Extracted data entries
------------------------------------------------

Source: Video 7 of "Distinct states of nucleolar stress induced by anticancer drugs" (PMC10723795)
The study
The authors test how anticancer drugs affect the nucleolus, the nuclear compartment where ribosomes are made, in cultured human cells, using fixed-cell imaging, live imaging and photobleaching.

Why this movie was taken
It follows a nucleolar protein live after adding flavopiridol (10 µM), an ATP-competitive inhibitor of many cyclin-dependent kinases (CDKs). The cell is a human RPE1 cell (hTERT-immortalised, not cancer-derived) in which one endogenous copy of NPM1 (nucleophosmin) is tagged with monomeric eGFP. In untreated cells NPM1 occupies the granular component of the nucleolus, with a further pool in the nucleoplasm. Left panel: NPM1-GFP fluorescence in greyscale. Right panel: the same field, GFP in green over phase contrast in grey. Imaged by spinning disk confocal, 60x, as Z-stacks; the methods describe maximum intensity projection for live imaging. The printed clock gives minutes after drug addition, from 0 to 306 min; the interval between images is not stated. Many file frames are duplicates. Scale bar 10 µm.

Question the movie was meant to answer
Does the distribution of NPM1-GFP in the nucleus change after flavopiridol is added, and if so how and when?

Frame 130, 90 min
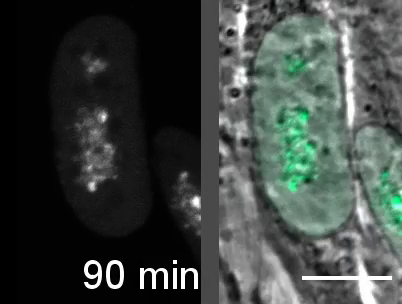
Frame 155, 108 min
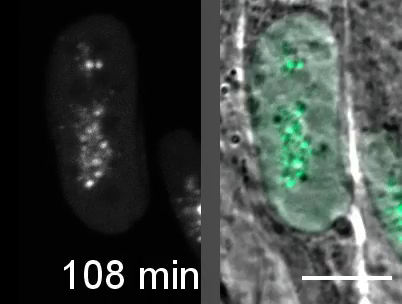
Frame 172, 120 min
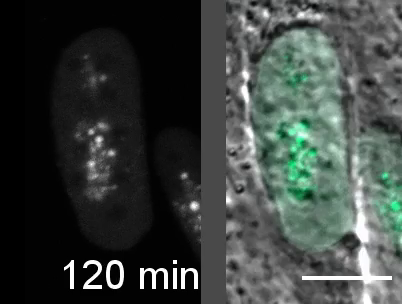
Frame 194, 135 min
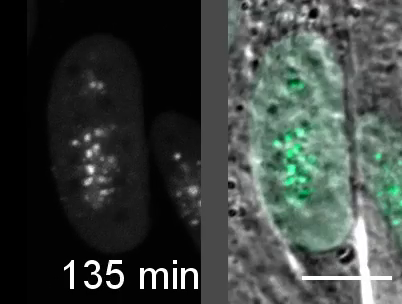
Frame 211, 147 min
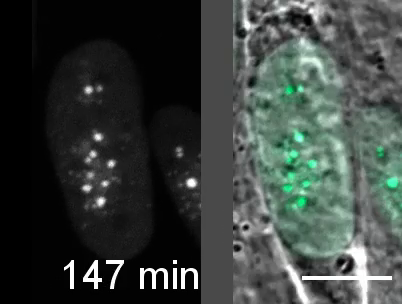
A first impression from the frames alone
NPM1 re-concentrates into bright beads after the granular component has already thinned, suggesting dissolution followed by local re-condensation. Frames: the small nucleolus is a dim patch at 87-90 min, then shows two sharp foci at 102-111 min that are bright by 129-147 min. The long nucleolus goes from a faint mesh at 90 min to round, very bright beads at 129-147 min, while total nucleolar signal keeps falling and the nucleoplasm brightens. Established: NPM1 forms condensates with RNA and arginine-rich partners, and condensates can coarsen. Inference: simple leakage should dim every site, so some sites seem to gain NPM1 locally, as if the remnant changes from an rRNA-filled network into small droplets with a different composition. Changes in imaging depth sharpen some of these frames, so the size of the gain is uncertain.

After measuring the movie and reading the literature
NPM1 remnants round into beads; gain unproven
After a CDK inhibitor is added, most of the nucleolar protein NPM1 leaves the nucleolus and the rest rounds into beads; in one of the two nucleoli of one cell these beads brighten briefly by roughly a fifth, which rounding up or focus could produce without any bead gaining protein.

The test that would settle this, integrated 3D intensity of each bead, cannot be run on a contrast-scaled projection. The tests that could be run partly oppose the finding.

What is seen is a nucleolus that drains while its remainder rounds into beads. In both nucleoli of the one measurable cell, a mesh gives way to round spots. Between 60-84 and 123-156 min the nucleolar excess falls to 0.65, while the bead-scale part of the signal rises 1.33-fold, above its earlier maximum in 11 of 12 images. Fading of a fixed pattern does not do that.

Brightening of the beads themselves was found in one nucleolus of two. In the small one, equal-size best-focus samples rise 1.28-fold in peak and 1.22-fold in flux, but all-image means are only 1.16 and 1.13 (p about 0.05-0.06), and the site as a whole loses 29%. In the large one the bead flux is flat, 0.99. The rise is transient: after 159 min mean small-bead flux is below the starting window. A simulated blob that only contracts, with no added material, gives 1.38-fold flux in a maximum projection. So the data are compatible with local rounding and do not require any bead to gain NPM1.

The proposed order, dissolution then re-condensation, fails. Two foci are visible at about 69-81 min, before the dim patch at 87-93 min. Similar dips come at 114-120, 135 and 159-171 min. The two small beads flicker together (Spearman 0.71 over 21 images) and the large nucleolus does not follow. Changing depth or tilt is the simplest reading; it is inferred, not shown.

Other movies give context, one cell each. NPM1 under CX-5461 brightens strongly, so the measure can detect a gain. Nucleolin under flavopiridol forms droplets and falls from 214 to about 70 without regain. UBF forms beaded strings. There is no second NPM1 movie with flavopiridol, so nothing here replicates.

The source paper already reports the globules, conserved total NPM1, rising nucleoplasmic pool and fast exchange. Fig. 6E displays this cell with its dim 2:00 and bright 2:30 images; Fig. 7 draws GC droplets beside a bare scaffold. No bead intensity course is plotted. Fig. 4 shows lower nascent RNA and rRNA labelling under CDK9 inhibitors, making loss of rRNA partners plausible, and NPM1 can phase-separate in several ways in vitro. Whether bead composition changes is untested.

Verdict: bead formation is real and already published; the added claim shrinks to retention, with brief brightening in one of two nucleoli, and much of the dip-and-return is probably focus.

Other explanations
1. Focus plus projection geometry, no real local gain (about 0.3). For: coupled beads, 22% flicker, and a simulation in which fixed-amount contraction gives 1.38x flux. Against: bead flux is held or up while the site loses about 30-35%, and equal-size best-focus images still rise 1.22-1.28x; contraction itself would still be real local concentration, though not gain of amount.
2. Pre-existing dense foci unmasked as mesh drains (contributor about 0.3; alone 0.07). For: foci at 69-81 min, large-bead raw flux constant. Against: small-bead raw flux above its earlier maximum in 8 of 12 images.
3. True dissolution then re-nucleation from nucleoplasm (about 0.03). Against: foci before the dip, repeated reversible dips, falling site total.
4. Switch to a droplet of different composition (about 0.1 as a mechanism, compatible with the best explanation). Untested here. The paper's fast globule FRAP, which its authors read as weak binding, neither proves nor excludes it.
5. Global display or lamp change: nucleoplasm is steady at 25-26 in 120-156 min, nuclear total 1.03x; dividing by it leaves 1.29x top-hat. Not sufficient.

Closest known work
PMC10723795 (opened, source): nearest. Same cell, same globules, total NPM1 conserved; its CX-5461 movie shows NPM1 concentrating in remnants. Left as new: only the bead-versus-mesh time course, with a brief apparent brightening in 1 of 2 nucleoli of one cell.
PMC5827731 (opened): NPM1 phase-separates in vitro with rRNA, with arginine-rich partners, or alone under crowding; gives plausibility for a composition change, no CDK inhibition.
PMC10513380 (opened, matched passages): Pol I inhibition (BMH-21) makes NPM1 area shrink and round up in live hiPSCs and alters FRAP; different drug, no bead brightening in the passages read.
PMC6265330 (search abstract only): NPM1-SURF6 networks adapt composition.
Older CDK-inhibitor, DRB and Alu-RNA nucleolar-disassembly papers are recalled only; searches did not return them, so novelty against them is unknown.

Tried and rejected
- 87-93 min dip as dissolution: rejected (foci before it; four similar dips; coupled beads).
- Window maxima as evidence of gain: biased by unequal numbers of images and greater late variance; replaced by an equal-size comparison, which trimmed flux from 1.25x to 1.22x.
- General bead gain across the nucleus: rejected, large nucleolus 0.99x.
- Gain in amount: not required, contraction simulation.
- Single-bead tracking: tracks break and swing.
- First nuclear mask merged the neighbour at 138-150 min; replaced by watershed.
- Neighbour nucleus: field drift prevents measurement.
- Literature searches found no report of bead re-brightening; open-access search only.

------------------------------------------------

Task to carry out: Return only those lines of the records that contain the string "drugs".

Written solution:
Source: Video 7 of "Distinct states of nucleolar stress induced by anticancer drugs" (PMC10723795)
The authors test how anticancer drugs affect the nucleolus, the nuclear compartment where ribosomes are made, in cultured human cells, using fixed-cell imaging, live imaging and photobleaching.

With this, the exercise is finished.